• [DATA IN THIS EXERCISE]:
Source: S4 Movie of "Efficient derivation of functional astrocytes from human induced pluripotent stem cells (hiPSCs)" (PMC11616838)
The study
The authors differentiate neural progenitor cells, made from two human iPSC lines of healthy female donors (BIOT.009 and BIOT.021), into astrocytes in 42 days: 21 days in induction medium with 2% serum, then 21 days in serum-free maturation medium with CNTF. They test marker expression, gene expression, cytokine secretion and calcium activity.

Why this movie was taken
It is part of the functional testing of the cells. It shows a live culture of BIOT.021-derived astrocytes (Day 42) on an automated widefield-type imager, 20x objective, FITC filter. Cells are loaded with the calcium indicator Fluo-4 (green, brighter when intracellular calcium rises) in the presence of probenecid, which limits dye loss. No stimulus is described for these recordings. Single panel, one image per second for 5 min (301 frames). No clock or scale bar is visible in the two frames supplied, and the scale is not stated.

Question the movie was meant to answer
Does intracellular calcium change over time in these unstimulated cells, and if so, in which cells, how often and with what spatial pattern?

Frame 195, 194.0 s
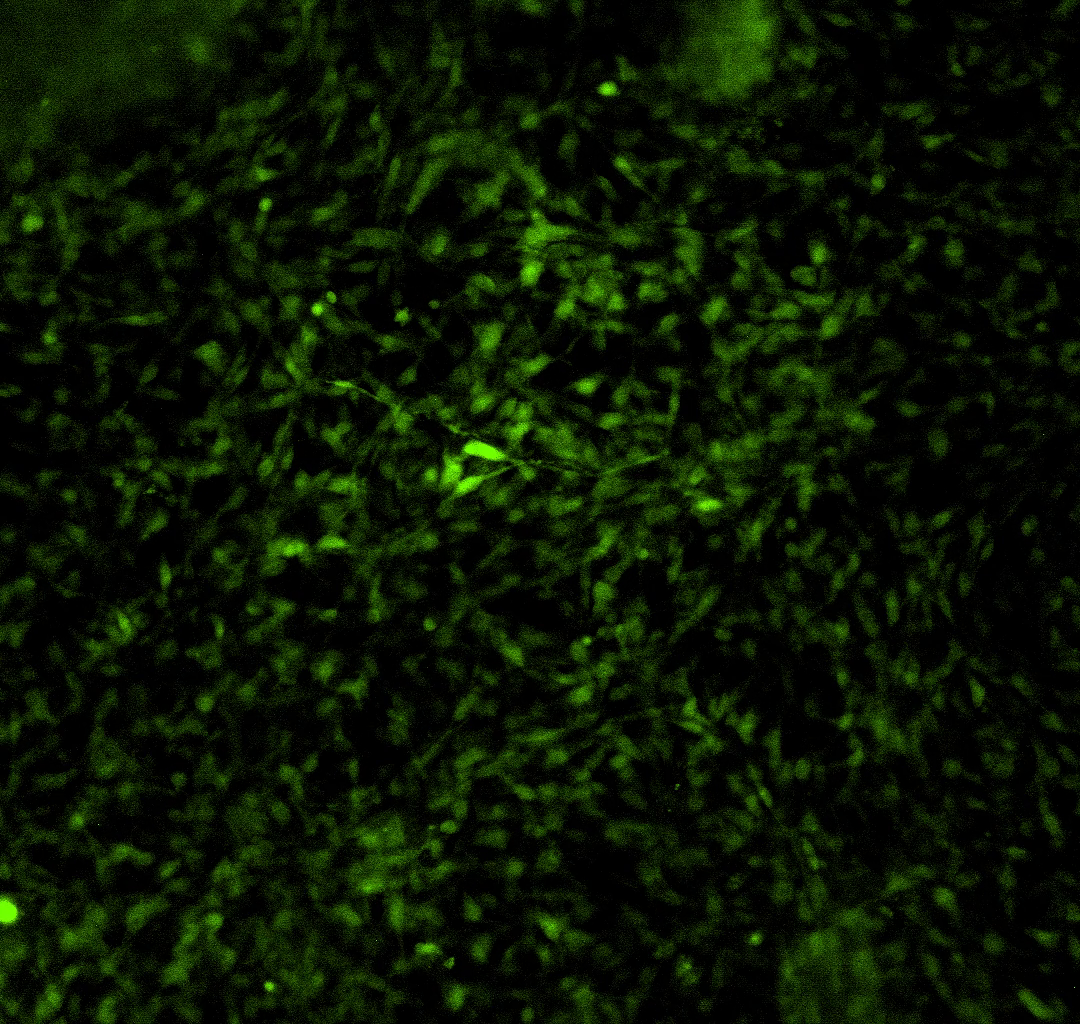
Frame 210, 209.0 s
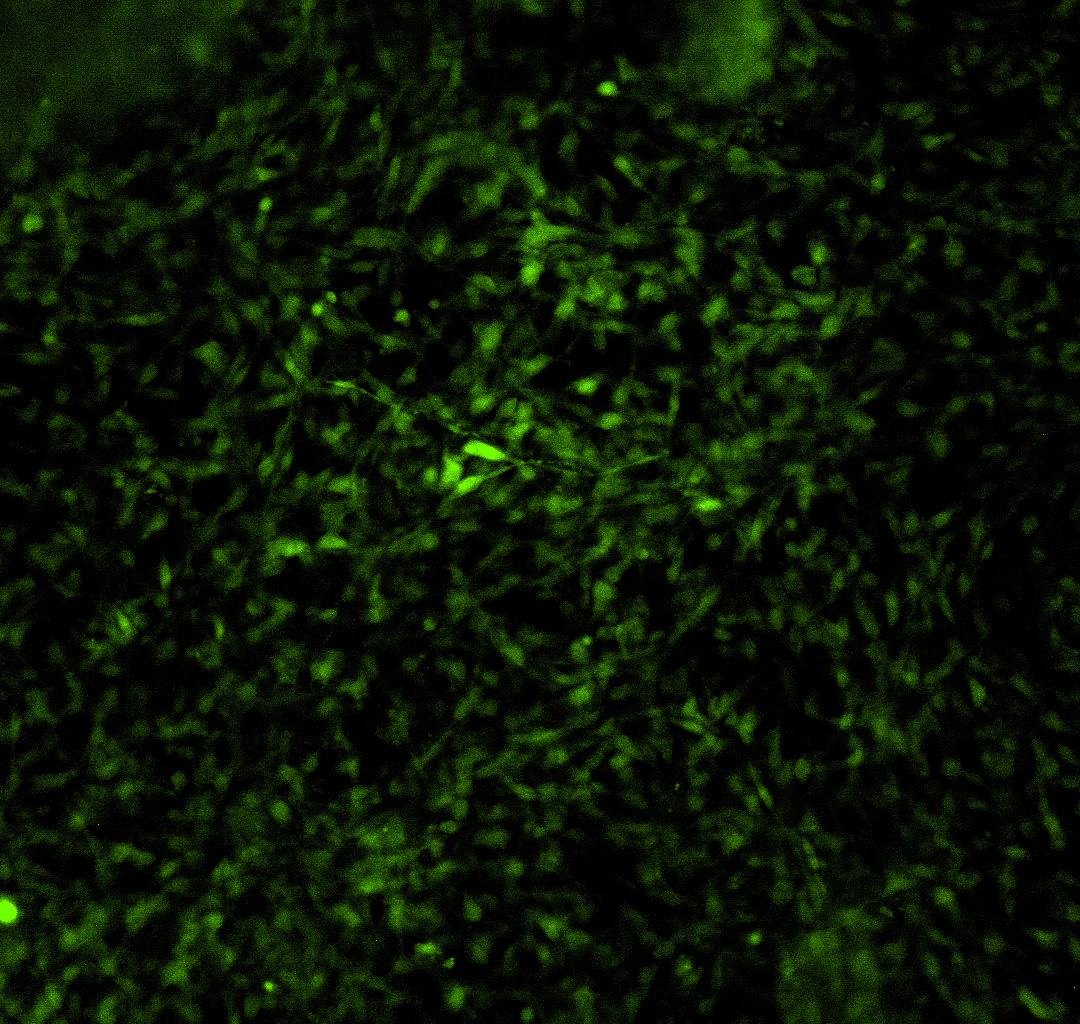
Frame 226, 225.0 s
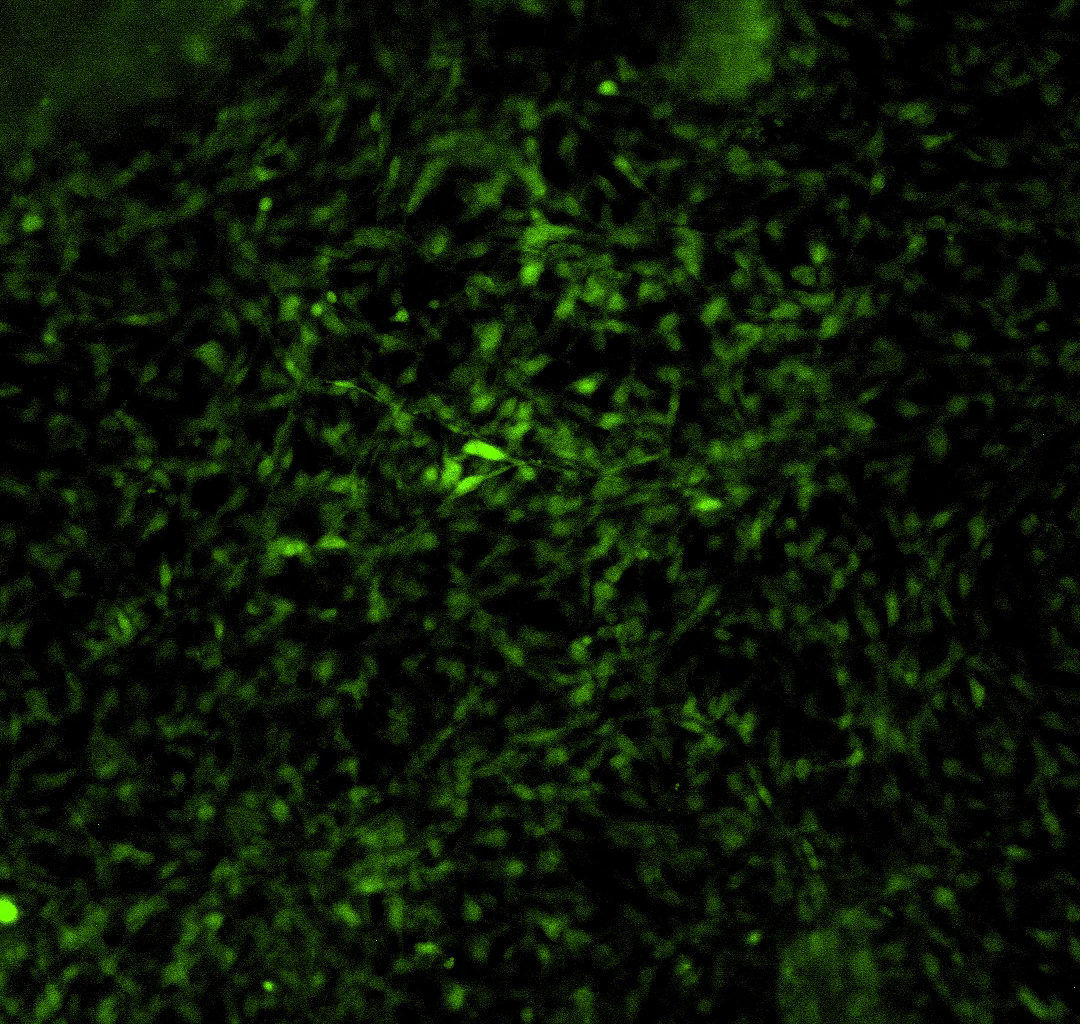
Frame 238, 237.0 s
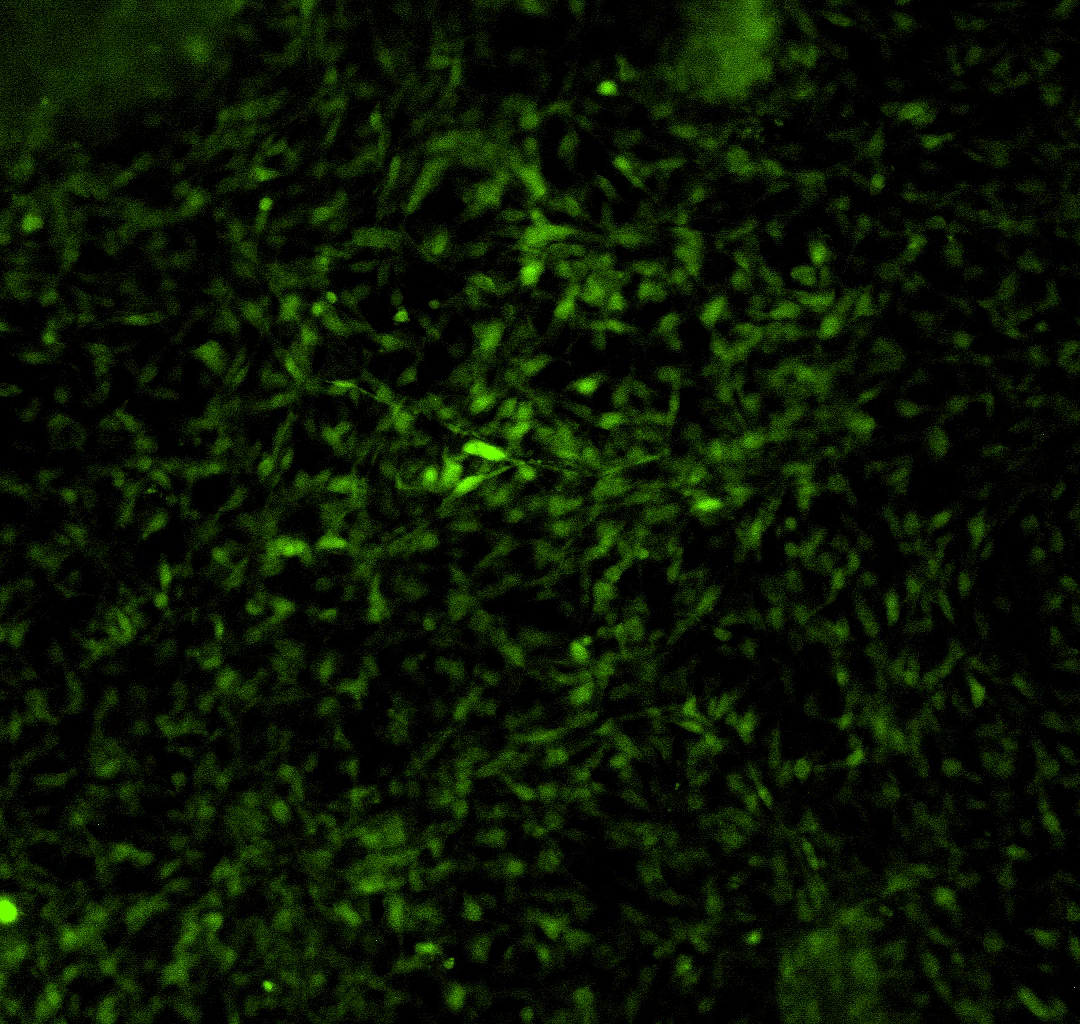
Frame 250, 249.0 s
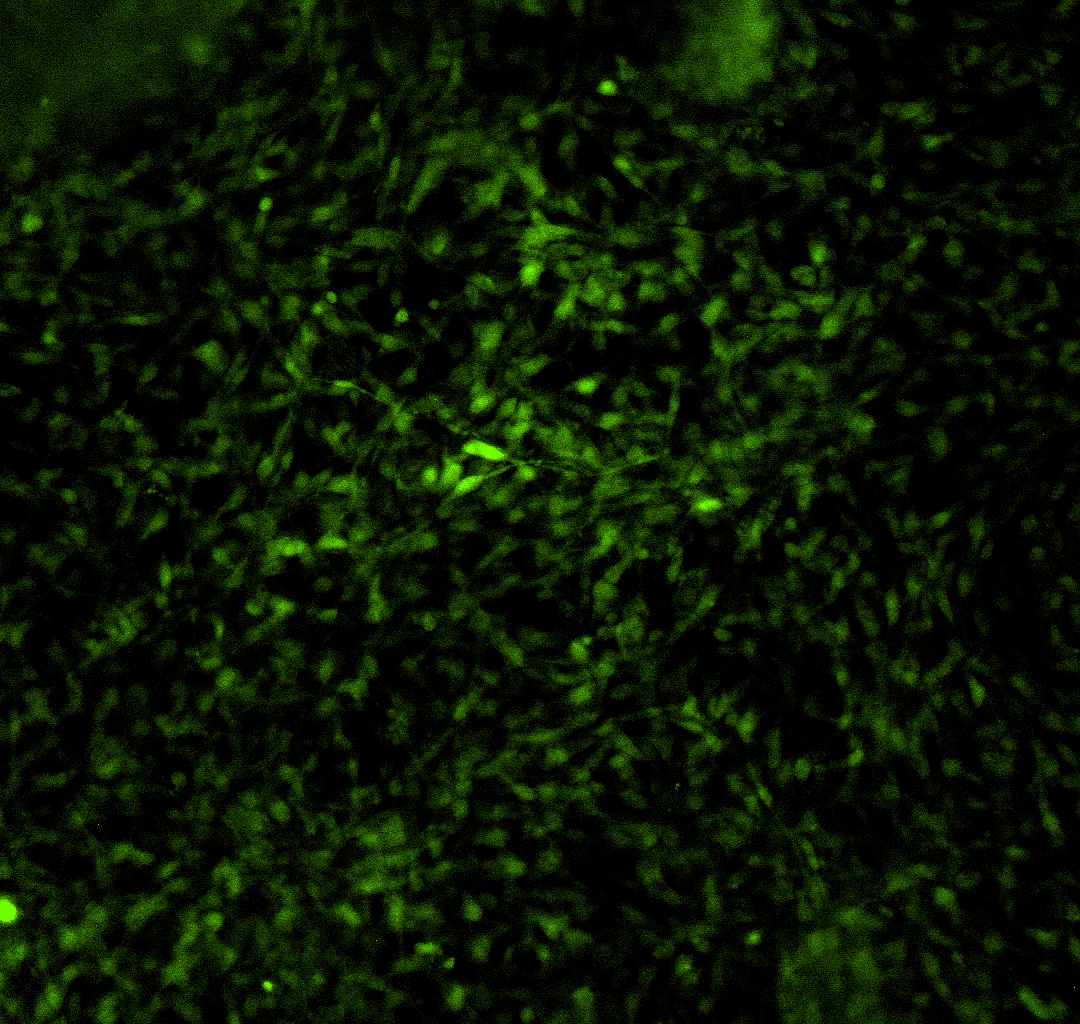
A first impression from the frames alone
Slow, clustered recruitment of the cells around the bright pair late in the recording. Seen: the cells around the pair become active one after another over about 90 s. The wedged cell climbs from about 175 s and stays raised. The convergence cell rises from about 217 s and the outer cell from about 222 s. A cell just above the upper bright body, not followed in the notes, looks brighter from about 249 to 274 s than it did earlier. The notes searched for waves with a 10 s pairing window, which would miss spread taking tens of seconds per cell. Inference: the pair may release ATP, glutamate or potassium that slowly raises excitability nearby, or these cells may share a coupled niche. The general late increase in activity is the main alternative.

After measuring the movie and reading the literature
Late brightening beside a bright pair looks ordinary
Four cells near a bright pair do brighten one after another late in the recording, but three of the four had already risen earlier, and neither their number nor their order stands out clearly from the slow spontaneous calcium activity seen across the same dish.

Limits first: whether the pair causes anything cannot be tested here, because there was no drug or ablation and the pair appears in one movie. The tests for one slow cluster are weak: distance order recovers 27% of injected spreads, and the field-wide lag test misses five injected clusters.

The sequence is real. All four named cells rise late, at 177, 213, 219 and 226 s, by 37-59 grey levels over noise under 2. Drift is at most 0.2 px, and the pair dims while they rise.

• [ACTION ITEM]: Word for word, repeat all the data, but not its images.

• [SOLVED PROBLEM]:
Source: S4 Movie of "Efficient derivation of functional astrocytes from human induced pluripotent stem cells (hiPSCs)" (PMC11616838)
The study
The authors differentiate neural progenitor cells, made from two human iPSC lines of healthy female donors (BIOT.009 and BIOT.021), into astrocytes in 42 days: 21 days in induction medium with 2% serum, then 21 days in serum-free maturation medium with CNTF. They test marker expression, gene expression, cytokine secretion and calcium activity.

Why this movie was taken
It is part of the functional testing of the cells. It shows a live culture of BIOT.021-derived astrocytes (Day 42) on an automated widefield-type imager, 20x objective, FITC filter. Cells are loaded with the calcium indicator Fluo-4 (green, brighter when intracellular calcium rises) in the presence of probenecid, which limits dye loss. No stimulus is described for these recordings. Single panel, one image per second for 5 min (301 frames). No clock or scale bar is visible in the two frames supplied, and the scale is not stated.

Question the movie was meant to answer
Does intracellular calcium change over time in these unstimulated cells, and if so, in which cells, how often and with what spatial pattern?

Frame 195, 194.0 s
Frame 210, 209.0 s
Frame 226, 225.0 s
Frame 238, 237.0 s
Frame 250, 249.0 s
A first impression from the frames alone
Slow, clustered recruitment of the cells around the bright pair late in the recording. Seen: the cells around the pair become active one after another over about 90 s. The wedged cell climbs from about 175 s and stays raised. The convergence cell rises from about 217 s and the outer cell from about 222 s. A cell just above the upper bright body, not followed in the notes, looks brighter from about 249 to 274 s than it did earlier. The notes searched for waves with a 10 s pairing window, which would miss spread taking tens of seconds per cell. Inference: the pair may release ATP, glutamate or potassium that slowly raises excitability nearby, or these cells may share a coupled niche. The general late increase in activity is the main alternative.

After measuring the movie and reading the literature
Late brightening beside a bright pair looks ordinary
Four cells near a bright pair do brighten one after another late in the recording, but three of the four had already risen earlier, and neither their number nor their order stands out clearly from the slow spontaneous calcium activity seen across the same dish.

Limits first: whether the pair causes anything cannot be tested here, because there was no drug or ablation and the pair appears in one movie. The tests for one slow cluster are weak: distance order recovers 27% of injected spreads, and the field-wide lag test misses five injected clusters.

The sequence is real. All four named cells rise late, at 177, 213, 219 and 226 s, by 37-59 grey levels over noise under 2. Drift is at most 0.2 px, and the pair dims while they rise.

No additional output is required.